至诘其所从出入,则首以月椿无科名,循例措置为辞。甚者奸赃之吏,又并缘掊克,以济其私,预於簿书之,阴为抵谰之计。有司熟视,不可稽考,其设有能自植立,整齐纪纲者,则往往窘於调度,拘率牵制,困不得逞。其豪宗大姓,因得持是数者,挟持官吏,以渔猎细民。流弊万端,不可殚述,其原则始於月椿太重而已。臣不胜愤懑,因尽考诸县月椿出纳之数,及其初科降之目,与夫先後因革之制观之。其始缘江、淮用兵,供亿数万,朝廷深恐一时乏事,遂令本路计月椿办大军钱物,而月椿之名始立。
然其时降到旁通式内,犹许先取无额经制钱;不足,方取上供钱;又不足,则取诸司封椿钱。其後又增置赡军七分酒息钱,其馀不以有无拘碍钱物,皆许移用,甚至急阙,则朝廷亦时支降茶引、度牒之类以济之。是时兵火之初,所在皆有馀积,公私未告病也。今诸司封椿固不得用,而无额经制钱州县皆有定额,不尽分隶月椿,此外所存名目,惟上供钱及七分酒息钱二种而已,其馀盖尽以取足於州县也。
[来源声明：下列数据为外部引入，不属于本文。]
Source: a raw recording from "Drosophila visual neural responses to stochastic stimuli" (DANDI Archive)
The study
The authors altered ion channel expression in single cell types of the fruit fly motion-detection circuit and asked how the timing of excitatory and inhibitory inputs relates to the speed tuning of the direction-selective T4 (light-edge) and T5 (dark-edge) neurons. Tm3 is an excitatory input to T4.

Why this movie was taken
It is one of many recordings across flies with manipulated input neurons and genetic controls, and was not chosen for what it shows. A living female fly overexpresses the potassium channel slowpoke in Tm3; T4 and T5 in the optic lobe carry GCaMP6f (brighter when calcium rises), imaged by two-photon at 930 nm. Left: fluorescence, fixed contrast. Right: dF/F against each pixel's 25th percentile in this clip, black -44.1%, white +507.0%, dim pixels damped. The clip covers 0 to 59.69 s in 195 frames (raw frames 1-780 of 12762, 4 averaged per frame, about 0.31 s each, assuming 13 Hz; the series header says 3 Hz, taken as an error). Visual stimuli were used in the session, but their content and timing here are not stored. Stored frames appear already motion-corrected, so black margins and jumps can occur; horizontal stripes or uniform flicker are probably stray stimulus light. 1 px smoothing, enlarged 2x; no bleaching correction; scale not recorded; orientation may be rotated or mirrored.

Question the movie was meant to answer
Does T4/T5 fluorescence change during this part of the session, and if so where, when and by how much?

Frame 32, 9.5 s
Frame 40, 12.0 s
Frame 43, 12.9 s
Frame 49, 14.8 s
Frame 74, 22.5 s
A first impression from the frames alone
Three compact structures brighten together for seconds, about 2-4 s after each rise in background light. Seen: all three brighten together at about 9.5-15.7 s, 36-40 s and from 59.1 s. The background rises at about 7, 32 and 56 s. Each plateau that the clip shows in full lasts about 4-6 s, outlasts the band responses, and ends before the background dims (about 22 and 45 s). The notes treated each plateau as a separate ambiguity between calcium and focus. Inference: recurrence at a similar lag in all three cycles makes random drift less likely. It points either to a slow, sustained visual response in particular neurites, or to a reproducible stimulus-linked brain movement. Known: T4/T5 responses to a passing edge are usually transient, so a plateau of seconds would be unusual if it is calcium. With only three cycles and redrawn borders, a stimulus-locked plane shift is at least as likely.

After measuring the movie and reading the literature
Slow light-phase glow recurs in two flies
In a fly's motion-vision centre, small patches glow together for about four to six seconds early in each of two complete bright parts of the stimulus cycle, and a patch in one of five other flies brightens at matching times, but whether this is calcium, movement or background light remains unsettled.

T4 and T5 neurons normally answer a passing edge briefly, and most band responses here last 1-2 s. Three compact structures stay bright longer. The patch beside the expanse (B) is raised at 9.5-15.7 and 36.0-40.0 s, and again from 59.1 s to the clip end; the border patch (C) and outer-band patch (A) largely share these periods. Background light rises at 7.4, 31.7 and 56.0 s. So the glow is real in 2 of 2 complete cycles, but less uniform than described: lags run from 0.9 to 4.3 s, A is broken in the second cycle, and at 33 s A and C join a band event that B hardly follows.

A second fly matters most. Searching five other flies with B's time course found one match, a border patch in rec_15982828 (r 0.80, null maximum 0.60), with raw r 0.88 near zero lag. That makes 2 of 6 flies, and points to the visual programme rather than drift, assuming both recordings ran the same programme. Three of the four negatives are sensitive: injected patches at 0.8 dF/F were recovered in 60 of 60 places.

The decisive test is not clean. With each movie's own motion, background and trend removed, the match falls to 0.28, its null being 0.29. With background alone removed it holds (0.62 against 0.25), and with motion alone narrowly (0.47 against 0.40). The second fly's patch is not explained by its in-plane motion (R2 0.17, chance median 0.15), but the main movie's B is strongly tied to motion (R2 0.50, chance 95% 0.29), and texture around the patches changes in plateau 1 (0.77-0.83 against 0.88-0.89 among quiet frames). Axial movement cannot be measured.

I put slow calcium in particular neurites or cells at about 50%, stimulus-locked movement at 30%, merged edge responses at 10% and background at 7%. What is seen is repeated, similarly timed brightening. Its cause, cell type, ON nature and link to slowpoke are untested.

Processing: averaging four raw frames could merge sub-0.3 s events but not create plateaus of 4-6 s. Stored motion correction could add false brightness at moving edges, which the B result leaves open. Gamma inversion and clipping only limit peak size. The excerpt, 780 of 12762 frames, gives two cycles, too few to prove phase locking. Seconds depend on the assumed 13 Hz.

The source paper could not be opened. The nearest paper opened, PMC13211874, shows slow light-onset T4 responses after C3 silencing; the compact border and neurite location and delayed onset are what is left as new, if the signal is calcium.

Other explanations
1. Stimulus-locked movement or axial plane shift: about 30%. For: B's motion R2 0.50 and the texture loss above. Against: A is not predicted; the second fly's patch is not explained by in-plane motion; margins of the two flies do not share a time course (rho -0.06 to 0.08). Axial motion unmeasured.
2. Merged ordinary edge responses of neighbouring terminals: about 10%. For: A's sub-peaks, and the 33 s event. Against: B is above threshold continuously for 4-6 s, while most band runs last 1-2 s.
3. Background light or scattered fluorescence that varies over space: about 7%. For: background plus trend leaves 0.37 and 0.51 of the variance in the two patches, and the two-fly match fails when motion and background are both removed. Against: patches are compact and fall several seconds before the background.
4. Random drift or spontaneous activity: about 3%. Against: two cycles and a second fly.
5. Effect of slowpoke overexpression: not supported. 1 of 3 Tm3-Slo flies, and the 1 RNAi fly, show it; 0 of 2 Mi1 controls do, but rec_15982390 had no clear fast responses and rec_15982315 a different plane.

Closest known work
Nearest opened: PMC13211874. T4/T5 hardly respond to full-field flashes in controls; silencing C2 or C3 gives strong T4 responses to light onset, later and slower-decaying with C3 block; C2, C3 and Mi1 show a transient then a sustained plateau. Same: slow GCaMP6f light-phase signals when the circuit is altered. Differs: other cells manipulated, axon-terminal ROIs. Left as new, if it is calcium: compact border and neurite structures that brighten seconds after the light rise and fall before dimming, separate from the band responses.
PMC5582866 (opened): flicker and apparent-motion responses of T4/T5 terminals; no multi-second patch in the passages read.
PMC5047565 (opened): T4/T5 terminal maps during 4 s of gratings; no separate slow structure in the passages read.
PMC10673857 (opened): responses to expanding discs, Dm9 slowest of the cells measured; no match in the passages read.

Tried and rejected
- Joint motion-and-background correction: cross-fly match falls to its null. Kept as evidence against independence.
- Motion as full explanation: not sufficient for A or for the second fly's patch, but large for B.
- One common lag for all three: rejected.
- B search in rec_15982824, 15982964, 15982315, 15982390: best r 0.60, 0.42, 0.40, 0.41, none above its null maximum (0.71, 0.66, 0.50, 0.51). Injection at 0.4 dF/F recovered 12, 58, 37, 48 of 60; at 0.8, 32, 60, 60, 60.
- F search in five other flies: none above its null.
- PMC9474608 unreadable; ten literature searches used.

况夫比年以来,州县用度日广,财赋日蹙,所以予之者岁益加少(谓如州县科拨二税与州县赡用之类),而取之者岁益加多(谓如增收头子钱、勘合钱、闰月坊场钱之类),非作法以取诸民,则何以哉!臣尝略计本路月椿之数,每岁为缗钱七十万,而格外所入者半之,虽其亦有傅致文法者,大抵法外之敛,什尝三四也。今朝廷纵未能大有蠲除,以尽扫宿弊,臣谓宜令有司择其最重者稍赈恤之。”
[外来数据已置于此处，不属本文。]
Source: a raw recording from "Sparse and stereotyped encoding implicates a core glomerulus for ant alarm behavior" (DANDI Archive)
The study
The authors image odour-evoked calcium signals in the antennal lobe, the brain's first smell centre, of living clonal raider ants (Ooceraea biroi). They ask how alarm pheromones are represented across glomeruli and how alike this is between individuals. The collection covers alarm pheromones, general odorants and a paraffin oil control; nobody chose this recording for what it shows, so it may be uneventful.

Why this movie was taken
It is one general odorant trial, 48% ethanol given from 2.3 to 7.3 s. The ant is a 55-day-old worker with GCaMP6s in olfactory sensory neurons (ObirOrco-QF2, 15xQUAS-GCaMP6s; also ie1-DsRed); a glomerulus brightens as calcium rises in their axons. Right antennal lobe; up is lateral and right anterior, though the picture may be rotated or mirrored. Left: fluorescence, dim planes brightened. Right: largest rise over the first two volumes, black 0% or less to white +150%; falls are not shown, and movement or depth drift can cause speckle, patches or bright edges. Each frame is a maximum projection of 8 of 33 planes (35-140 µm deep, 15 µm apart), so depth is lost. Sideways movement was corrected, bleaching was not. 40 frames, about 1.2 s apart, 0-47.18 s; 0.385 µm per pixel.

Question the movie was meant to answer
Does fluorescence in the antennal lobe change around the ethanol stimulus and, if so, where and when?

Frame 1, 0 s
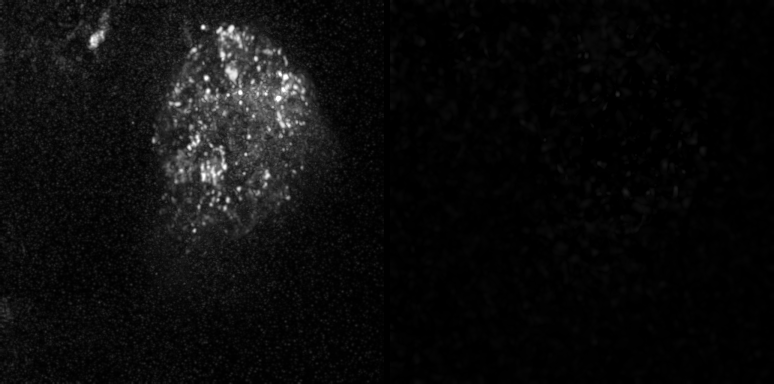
The olfactory sensory neurons of this worker are at rest, about two seconds before ethanol reaches the antenna. Their cell bodies lie in the antenna, outside the view; what glows here is mainly their axon terminals, packed into the rounded antennal lobe. From other work, clonal raider ants have roughly 500 glomeruli, and neurons sharing an odorant receptor generally converge on the same one. An odorant opens receptor–Orco channels, spikes travel to the terminals, and calcium enters through voltage-gated channels to drive transmitter release onto projection neurons and local interneurons. GCaMP6s reports that presynaptic calcium, lagging and outlasting it somewhat; the postsynaptic cells are unlabelled.

The trial asks which glomeruli ethanol recruits, and for how long. The lobe already shows a diffuse glow with many bright puncta, consistent with resting GCaMP6s in terminals. The puncta may be axonal swellings, reporter accumulations or autofluorescent granules, so brightness alone does not mean activity. Glomerular borders are hard to trace because several depths are overlaid. The change map holds only faint, scattered specks with no glomerulus-sized patch, but this volume belongs to its own baseline, so near-zero change is expected and does not rule out steady spontaneous firing.

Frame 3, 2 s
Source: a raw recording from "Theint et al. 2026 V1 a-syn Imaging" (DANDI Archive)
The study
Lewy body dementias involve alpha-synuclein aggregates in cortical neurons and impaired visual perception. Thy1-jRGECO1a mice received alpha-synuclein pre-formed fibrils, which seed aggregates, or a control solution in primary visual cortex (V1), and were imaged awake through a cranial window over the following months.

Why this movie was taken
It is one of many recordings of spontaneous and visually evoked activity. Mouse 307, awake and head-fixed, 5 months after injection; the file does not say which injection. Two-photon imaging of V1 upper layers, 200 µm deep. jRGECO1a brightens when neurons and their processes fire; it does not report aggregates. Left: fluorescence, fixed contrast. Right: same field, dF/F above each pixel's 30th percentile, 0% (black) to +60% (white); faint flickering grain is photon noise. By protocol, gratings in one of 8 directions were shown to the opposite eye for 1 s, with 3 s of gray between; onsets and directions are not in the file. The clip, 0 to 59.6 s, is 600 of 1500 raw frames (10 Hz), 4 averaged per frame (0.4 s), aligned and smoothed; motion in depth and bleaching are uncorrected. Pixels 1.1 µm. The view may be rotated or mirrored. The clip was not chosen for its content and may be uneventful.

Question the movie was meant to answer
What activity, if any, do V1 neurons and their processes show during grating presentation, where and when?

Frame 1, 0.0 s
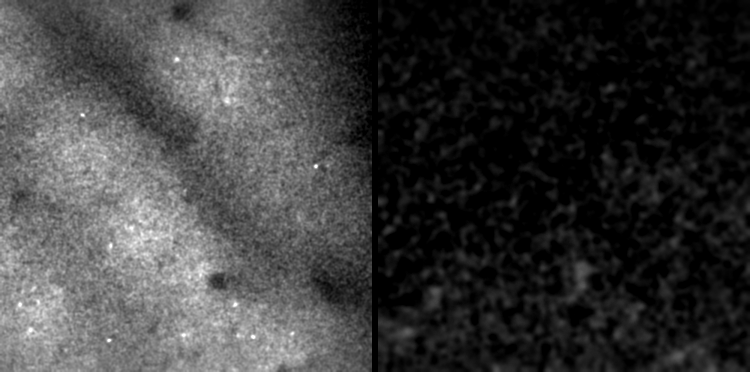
This is layer 2/3 of an awake mouse's visual cortex, where excitatory neurons expressing jRGECO1a sit in a dense felt of dendrites and axons, the neuropil. When a neuron spikes, voltage-gated channels admit calcium, which binds the indicator and brightens it within tens of milliseconds. In V1 neurons of anaesthetized Thy1-jRGECO1a mice the signal then falls by half in only about 0.11 to 0.18 s (PMC6181368), less than one 0.4 s frame here. In mouse V1, each grating normally recruits a sparse set of cells tuned to its direction, and the neuropil carries the summed activity of many local and long-range inputs. The recording asks whether that pattern appears here, five months after an injection of either fibrils or control solution.

Neuropil supplies most of the resting fluorescence, and few cell bodies stand out from it. The broad dark diagonal band is probably the shadow of a pial vessel above, and the small dark discs are probably vessels descending through the plane. The tiny steady bright points are too small for somata; they may be indicator stored in lysosomes, known in these lines (PMC6181368), or lipofuscin, and cannot be read as aggregates.

The network is near its baseline now: dF/F is mostly noise, with only a few weak, soma-sized or more diffuse patches on one side of the vessel band, perhaps low-level or decaying activity. Nothing indicates whether a grating is on.

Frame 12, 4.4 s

板帐钱亦军兴後所创。嘉定十六年正月五日,两浙运判耿秉言:“二浙近在日边,疾苦易於上闻,固宜州县之,雍容为政。今百里之寄,铨曹见缺,至无人愿就,是安可不思所以救之。盖今县邑之所苦者,不过板帐钱额太重耳!额重而收趁不及,计无所出,则非法妄取。以纳斛斗则增收耗剩,交钱帛则多收糜费。幸富人之犯法而重其罚,恣胥吏之受赃而课其入。索到盗贼,不还失主;检校财产,不及其卑幼。亡僧、绝户,不候实而拘籍入官;逃产、废田,不与销豁而逼勒填纳。
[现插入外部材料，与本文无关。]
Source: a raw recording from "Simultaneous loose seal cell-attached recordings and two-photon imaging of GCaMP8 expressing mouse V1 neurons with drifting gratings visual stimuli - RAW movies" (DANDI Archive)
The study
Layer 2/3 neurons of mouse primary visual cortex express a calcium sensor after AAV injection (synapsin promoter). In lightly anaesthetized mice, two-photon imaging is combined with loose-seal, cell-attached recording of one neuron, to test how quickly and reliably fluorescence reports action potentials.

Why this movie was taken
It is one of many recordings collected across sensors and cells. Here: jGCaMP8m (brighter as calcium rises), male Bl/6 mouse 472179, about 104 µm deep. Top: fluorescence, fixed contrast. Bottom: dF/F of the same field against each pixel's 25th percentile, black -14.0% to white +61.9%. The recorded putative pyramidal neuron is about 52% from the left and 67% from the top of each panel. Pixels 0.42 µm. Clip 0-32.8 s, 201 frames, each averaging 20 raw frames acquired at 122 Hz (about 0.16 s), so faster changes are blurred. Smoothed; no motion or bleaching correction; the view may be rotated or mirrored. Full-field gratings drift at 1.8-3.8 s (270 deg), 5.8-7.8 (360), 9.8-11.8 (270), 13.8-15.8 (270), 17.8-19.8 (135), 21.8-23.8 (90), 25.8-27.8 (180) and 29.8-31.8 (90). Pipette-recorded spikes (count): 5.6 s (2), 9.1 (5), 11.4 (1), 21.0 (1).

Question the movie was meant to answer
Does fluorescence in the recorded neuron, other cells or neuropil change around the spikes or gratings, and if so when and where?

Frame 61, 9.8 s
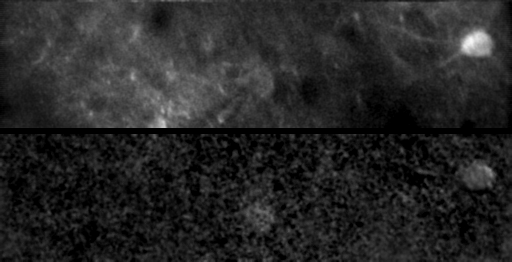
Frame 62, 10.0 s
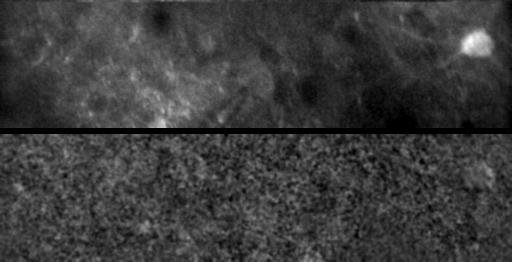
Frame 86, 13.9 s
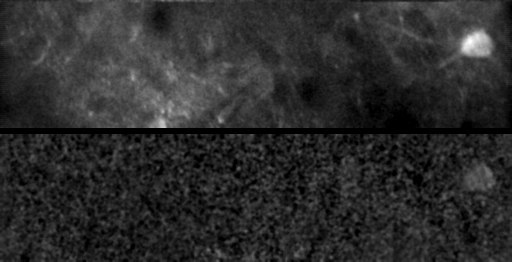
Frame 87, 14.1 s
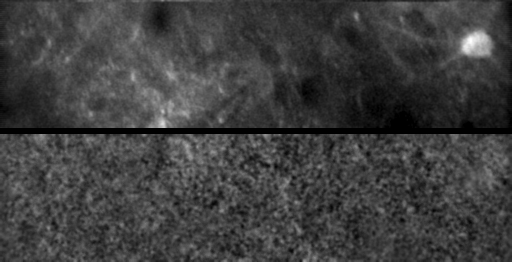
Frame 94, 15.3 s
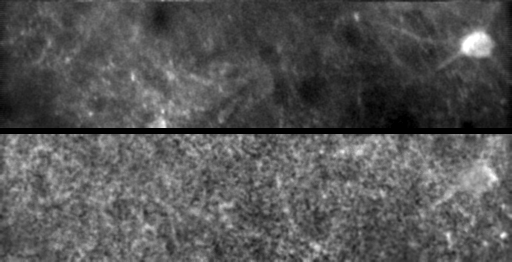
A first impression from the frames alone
Spots where the recorded neuron's branches lit up in the burst seem to brighten again while its soma is silent. Frames: at 9.3 s, just after five spikes, small separate segments light up beyond the main dendrite. By eye, spots in nearly the same places are bright at 8.4, 19.7, 29.0, 29.8 and 31.8 s, when the pipette lists no spike and the soma is flat. One is also bright at 5.6 s, with the spike pair. Known: cortical dendrites can have local synaptic or regenerative calcium events without somatic spikes. Inference: some of these could be branch events in the electrically recorded cell, where somatic silence can be checked. Another axon or dendrite crossing the same pixels is equally possible. The notes treat these spots only as unassigned neuropil.

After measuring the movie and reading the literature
Repeating bright spots are probably other cells' fibres
Three small spots beside one recorded neuron really do flash while it is silent, but two of them, and less surely the third, light up at the wrong moment to be its own branches and probably belong to other nerve fibres passing close by.

The deciding test, whether these spots follow every burst of the recorded neuron on a traced tree, cannot be run here: the clip holds one burst of five spikes. The dendrite control is inconclusive too. The visible dendrite has 0 spike-free events in 169 frames, but 57% of equal-sized shifted masks also have none.

The flashes are real. Tissue moves by less than half a pixel, and places A, B and C give 9, 5 and 9 events in 33 s, where shifted masks average 0.3 or fewer. Five of those 23 peaks fall at recorded spikes; 18 do not.

The best evidence about ownership is timing in the one burst. All four compartments measured along the visible soma and dendrite peak in frame 57 and fall to 27-56% in frame 58. All three spots instead are brighter in frame 58. B is absent in frame 57 (-0.02, noise 0.03) then 0.22; C goes from 0.09 to 0.26; A only from 0.19 to 0.25. With dendrite-like decay B would have been 0.56-0.81 in frame 57. Frame averaging blurs timing, but equally for the dendrite. This speaks clearly against B and C as back-propagation sites, and weakly against A.

Each spot also keeps its own compact shape: the frame 58 patterns match the off-spike averages better than all but 8 of 193 (A), 1 of 195 (B) and 2 of 195 (C) other frames. Outside the burst they are almost uncorrelated with soma and proximal dendrite; B and the distal dendrite reach 0.24.

Several results go the other way. A faint streak in frame 57 points from the dendrite to A, though 15 of 432 other lines are as bright. Four of 32 blind-defined nearby sites were active just after the burst, p=0.063, so common network drive is possible. A's order relative to the 5.6 s pair is unresolved, as the dendrite is already partly up in A's peak frame. In movie 822, from the same mouse, small events are twice as dense near the cell as far away, the reverse of the main movie.

What is seen is three spots with their own timing. That they are other neurons' axons or dendrites is my inference, about 88% for B, 85% for C and 70% for A, for this cell only. Three other movies have similar small events, but their branch masks are too small to test ownership.

The source paper notes strong jGCaMP8 neuropil signals and, in the passages read, does not analyse branches of patched cells. The nearest paper opened, Kerlin and colleagues, found independent dendritic events rare in layer 2/3, while citing studies that disagree. What remains is one cautionary example against assigning spots by proximity.

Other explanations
Branch events in the recorded neuron: about 15% for A, 6% for B, 8% for C. For: proximity; A is up in frame 57 (0.19), with a pattern correlation of 0.48 to its solo shape; a faint streak points from the dendrite to A in frame 57 (3.6 SD, shifted-mask p=0.0065), although 15 of 432 other starts and angles along the dendrite do as well and the line was picked by eye. Against: timing of B and C. A delayed local dendritic event is not strictly excluded.
Shared network drive recruiting fibres with the burst: about 25% as an addition. Four of 32 blind-defined sites within 45 px were active in frames 57-58 once the dendrite's own site was removed, p=0.063; 0.058-0.105 over six definitions. The earlier p=0.026 (5 of 33) counted the dendrite itself. Far sites 3 of 70, p=0.26. Following of spike times: A p=0.35, B 0.20, C 0.06.
Motion or focus: about 2% (shifts 0.4 px or less; sites fire separately; axial motion was not measured directly).
Noise, scaling or averaging: under 2% for the flashes.
Spine or astrocyte events: about 3%, not separable here.

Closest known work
Nearest opened: PMC6821494 (Kerlin 2019; passages). Same question with sparse labelling and soma plus contiguous dendrite imaged; most dendritic transients coincide with global events, and independent ones are rare, more so in L2/3 than in L5 tufts. Differs: motor cortex, behaving mice, no pipette. Its introduction also cites studies reporting frequent local dendritic spikes, so the literature is divided.
PMC6664352 (review; passages): without trunk signals, putative branch-specific signals may be misassigned.
PMC10060165 (source; passages): strong, fast neuropil signals; single spots not followed.
PMC6974354 and PMC8979587: abstracts only; related, different layer or question.
Left as new: only this one example, that three spots near a patched cell are poorly explained by its own spikes.

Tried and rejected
Frame 58 is not unusual field-wide (2 events; mean 0.48, maximum 4). My first near-site p=0.026 fell to 0.063 without the dendrite's own site. I first said A peaks before the soma and dendrite respond to the 5.6 s pair. That is weaker than stated: A is 1.4, 2.0 and 3.7 SD in frames 33-35, and the proximal dendrite is already partly up in frame 35 (0.063) before its peak in 36, so order is unresolved. C is 5.5 SD in frame 128, just before the 21.0 s spike, and 1.9 SD in 127.
Effect of processing: the 20-frame average blurs onset by up to 0.16 s and spike times fit only to about half a frame, but the dendrite went through the same average, and peaks one frame earlier than B and C. Percentile baselines and 8-bit contrast scale amplitudes; a check uses a local pre-burst baseline from inverted display values. The 33 s excerpt limits the test to one burst. The first registration script failed and was rewritten.

远债之难索者,豪民献於官,则追催甚於正税;私纳之为罚者,仇家讼於县,则监纳过於赃钱。赊酒不至於公吏,而抑配及保正、户长。检税不止於商旅,而苛细及於盘合,奁具。今年之税赋已足,而预借於明年;田产之交易未成,而探契以寄纳其他。如罚酒、科醋、卖纸、税酱、下拳钱之类,殆不可以遍举,亦不能遍知,无非违法。州郡利其能办财赋,佯若不闻,一且告发,则邑宰坐罪而去,後人继之未免循复前例。